¿El fiscal para los nuevos tiempos?

Hoy
miércoles 30 de noviembre el Senado debe votar la propuesta del
Presidente Boric para fiscal Nacional, ello implica ratificar o rechazar
al abogado José Morales. Es público que al Presidente no le gustaba
ninguno de los cinco nombres propuestos por la Corte Suprema, y nominó
Morales solo porque podría ser un candidato viable para conseguir los 33
votos requeridos para su ratificación en el Senado (según sus
cálculos). Sin embargo, ad portas de la votación aún no están claras las
razones por las cuales el Gobierno seleccionó a José Morales, en
desmedro de los otros candidatos, a sabiendas que generaría ruido en el
propio oficialismo. De hecho, fue la pregunta recurrente en la
presentación al Senado el día lunes (pregunta que no tuvo respuesta).

Hay
que decir que Morales es el candidato más votado en la Corte Suprema,
junto a Valencia. En ese sentido, uno podría especular que el Presidente
intenta ratificar la voluntad de los jueces.

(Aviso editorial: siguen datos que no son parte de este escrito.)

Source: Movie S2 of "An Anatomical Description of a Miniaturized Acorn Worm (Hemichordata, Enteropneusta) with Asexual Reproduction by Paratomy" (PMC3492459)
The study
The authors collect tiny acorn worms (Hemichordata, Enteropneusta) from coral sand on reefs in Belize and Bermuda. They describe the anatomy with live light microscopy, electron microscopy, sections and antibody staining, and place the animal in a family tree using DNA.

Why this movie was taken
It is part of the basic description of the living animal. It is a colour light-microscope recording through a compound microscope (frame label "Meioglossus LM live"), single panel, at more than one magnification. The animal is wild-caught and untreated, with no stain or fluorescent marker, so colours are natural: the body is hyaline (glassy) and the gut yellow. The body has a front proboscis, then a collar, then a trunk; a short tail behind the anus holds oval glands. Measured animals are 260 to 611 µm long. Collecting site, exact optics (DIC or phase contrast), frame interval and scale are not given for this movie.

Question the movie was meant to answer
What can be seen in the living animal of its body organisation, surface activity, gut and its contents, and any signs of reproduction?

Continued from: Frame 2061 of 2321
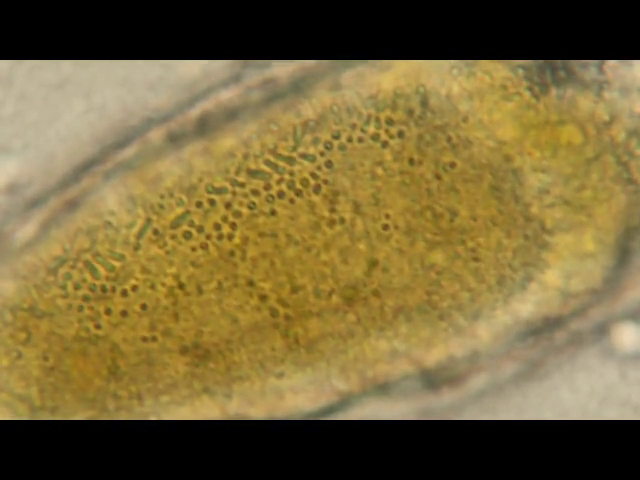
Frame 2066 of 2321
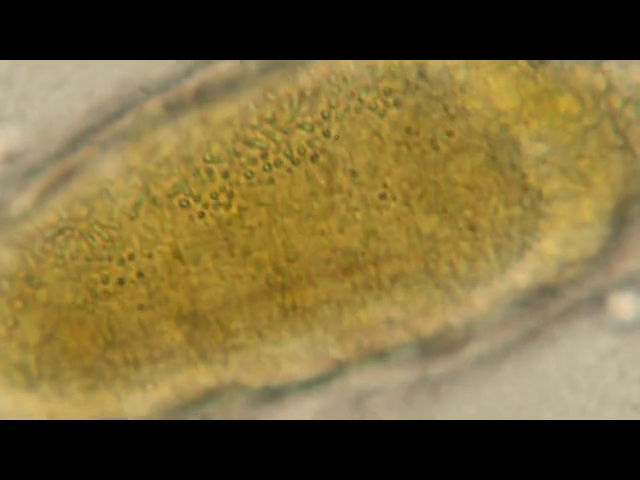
The gut does nothing visible here. The worm and the round body in the water beside it shift together by the same amount, so this is movement of the view and not crawling or gut squeezing. The isolated dot in the core and the small groups near the flank keep their spacing, as expected of bodies anchored in tissue.

A small focus change again separates the inclusions. The rods lying sideways near the flank fade into fine streaks, while several dots farther over the core stay sharp and dark. Rods standing on end would span more depth and so stay visible longer, which modestly supports the idea that dots and rods are one kind of body seen from different angles. Spherical granules at a slightly different level of the curved wall would do the same.

The core now shows short, fine streaks, perhaps blurred inclusions or gut-cell boundaries, and still no passage from its blunt front.

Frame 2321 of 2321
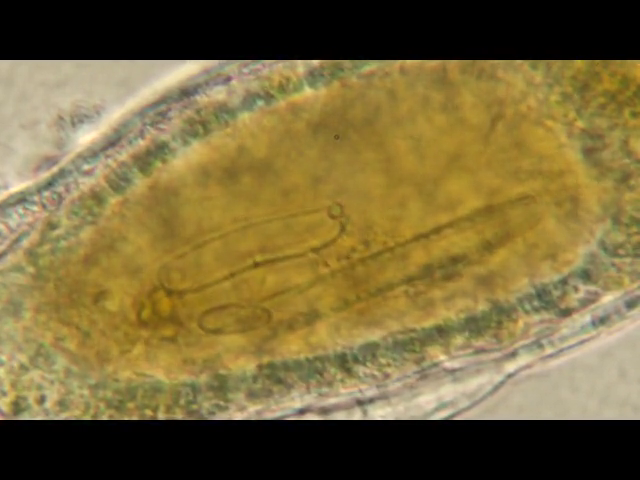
The gut cavity holds several swallowed, probably algal, shells, and at least one of them is tumbling. As focus passes below the dot-studded lining, clear-walled outlines appear: a long, narrow shell, ovals and rounded oblongs, probably diatom frustules. A granular clump near the rear and small spheres, probably food remains or oil droplets, lie with them. The dense core is therefore largely lumen, ringed by a granular, palisade-like lining beneath layered muscle and skin.

The long shell and the clump roughly keep their places along the gut. An oval beside the clump, first lying almost along the gut, swings up through intermediate positions until it stands steeply as a rounded rod, while the lining next to it stays sharp and still. Refocusing cannot easily explain so smooth a turn, though later swaps between outlines may be focus. The spheres change position too, so the contents are really being stirred. Cilia probably drive this, since the wall shows no squeezing; a pale fringe along the cavity's edge would fit cilia or microvilli, but no beating is resolved.

When the view slides briefly tailward, the gut sac ends bluntly against pale, vesicle-filled tissue. No passage forward from the sac's blunt front is visible, and no division is seen.

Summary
This worm is building a second individual within its own body by what is almost certainly paratomy, the fission known for Meioglossus (PMC11039715). By frame 301 the view has passed from the parent's proboscis, collar and yellow gut across a deep constriction to a new proboscis, collar, gut sac and the only tail. Closer views (591–871) show these lobes holding their shape, so they are built structures rather than a passing contraction. By 746 a loose particle has moved tailward along the skin in bursts, partly while the view was still, probably driven by epidermal cilia. After a cut at 901 the same worm returns: a flank-to-flank boundary lies between the bodies, but fine strands still cross it (901–1191). Furrows mark off the new head (1236–1281), and by 1636 it shows a layered collar and a flickering, probably ciliary, fringe. Division never advances on camera. The rear gut holds anchored rods and dots in its lining (1866–2066). By 2321 focus reaches the lumen, where swallowed, probably diatom, shells lie, and one shell tumbles and small spheres shift without wall squeezing, suggesting ciliary stirring. Frame intervals are unknown, so no rates can be given.

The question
The movie answers much of it. Body organisation is clear: two serial sets of regions end in one tail (1, 301, 591, 746). Gut contents are clear in the rear sac (1, 2321), and they move there, although identifying the shells as diatoms is only probable. Surface activity is indirect but consistent: one particle travels tailward (641–746), and hair-like lines at the new head's furrow change quickly while the skin outline beside them stays still (1346–1636). Single strokes are not resolved and no crawling is seen. Asexual reproduction is strongly supported, because a differentiated head precedes separation (301–1691), but no worm divides. No eggs or embryos are seen and no testis or sperm can be identified, although dark granular patches in the flanks (871, 1691) remain unexplained; the genus is known to carry sperm, while no female has been found (PMC11039715). Gut continuity between the two bodies remains unproven.

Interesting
First, the parent's gut tapers into a closed-looking cone with nested ovals and a granular cluster (746–871), yet strands that look like muscle cross the boundary into the new proboscis (901–1191). The guts may separate before the body wall does. Confidence is low to moderate. Phalloidin staining, serial-section electron microscopy or feeding fluorescent beads would show what remains continuous.

Second, rods and dots stay fixed in the rear gut lining through refocusing (1866–2066). That they are anchored is fairly sure. Whether they are storage granules, secretory granules or symbiotic bacteria is open. DNA staining, bacterial 16S in situ hybridisation and electron microscopy would distinguish these.

Third, the rear sac stirs large shells (2066–2321) although no passage from its own new pharynx is visible, while the parent gut shows no clear shells in the planes seen (641–746). The rear individual may be digesting food taken in before the constriction formed, while its own mouth develops. This is a guess, since the parent's lumen may simply be out of focus. Confocal stacks, pulse-feeding with labelled diatoms and following isolated worms through fission would test it.

Sin embargo, también hay
que decir que Morales es el candidato más asociado a la derecha, y no es
otro más que el mismísimo Andrés Chadwick quien ha sido vinculado a la
articulación de votos para su elección. De esta forma, se especula que
el piñerismo está interesado en la elección de Morales, con tal que las
causas de DD.HH. producto del estallido social no lleguen a buen puerto.

Al
candidato del Presidente Boric se le conoce como el “sepulturero”,
porque todas las causas que ha llevado y en las cuales están
involucrados poderosos han terminado sin resultados, o sea llegan “a
morir” a sus manos. De esta forma, Morales tiene un vasto expediente que
marca su tendencia: el caso Cascadas, la colusión de las farmacias (que
terminó con clases de ética a los culpables), el soborno de LAN (que
involucraba al presidente Piñera), el fraude en Carabineros, y en la
forma en que ha tratado la investigación en bodega Kayser, entre otros.
Es con este currículo que no se entiende la nominación del Presidente
Boric. Una cosa es negociar con la derecha y otra muy distinta es
entregar oreja y rabo, y ceder a sus intereses, aunque sean muy
contrarios a los propios y nuestras convicciones. A situaciones menos
contradictorias el mismo Boric le llamaba gobernar con la derecha.

Alguien
me podrá decir que el Presidente no se puede dar el lujo de perder esta
votación y de paso comprometer la aprobación de las reformas claves
para su Gobierno, pero los simbolismos y gestos son importantes y el
nombramiento de Morales a simple vista es a lo menos contradictorio. El
Presidente les pide a los senadores oficialistas cuadrarse con el
Gobierno, pero hasta ahora no ha dado razones fundadas, excepto el
conteo de votos. Por otro lado, los parlamentarios con dudas o
decididamente en contra de Morales plantean que la propuesta es
contraria a sus principios ideológicos, en contra de sus convicciones.
No solo es el candidato de Piñera, sino además ha tenido un
comportamiento displicente en torno al atropello de los derechos humanos
durante la revuelta social. Muchos plantean que las causas tenderán a
la impunidad con este fiscal nacional. A ello se suman los
cuestionamientos sobre las pocas garantías que da su currículo en torno a
delitos de cuello y corbata, colusión o corrupción.

Si
a Boric no le gustaba ninguno de los candidatos, ¿era muy malo proponer
un nombre que no concitara apoyos de 2/3 pero que representara nuestro
ideario? La Constitución señala que en caso de que la propuesta del
Presidente no cuente con la aprobación de dos tercios del Senado, la
Corte Suprema debe escoger un nuevo nombre para completar la quina,
reemplazando el nombre del rechazado. Con ese resultado, el Presidente
podría apoyar una candidatura no tan comprometida con la derecha, pero
que logre concitar apoyos mayoritarios, dando garantías a todos los
sectores (y no solo a los poderosos).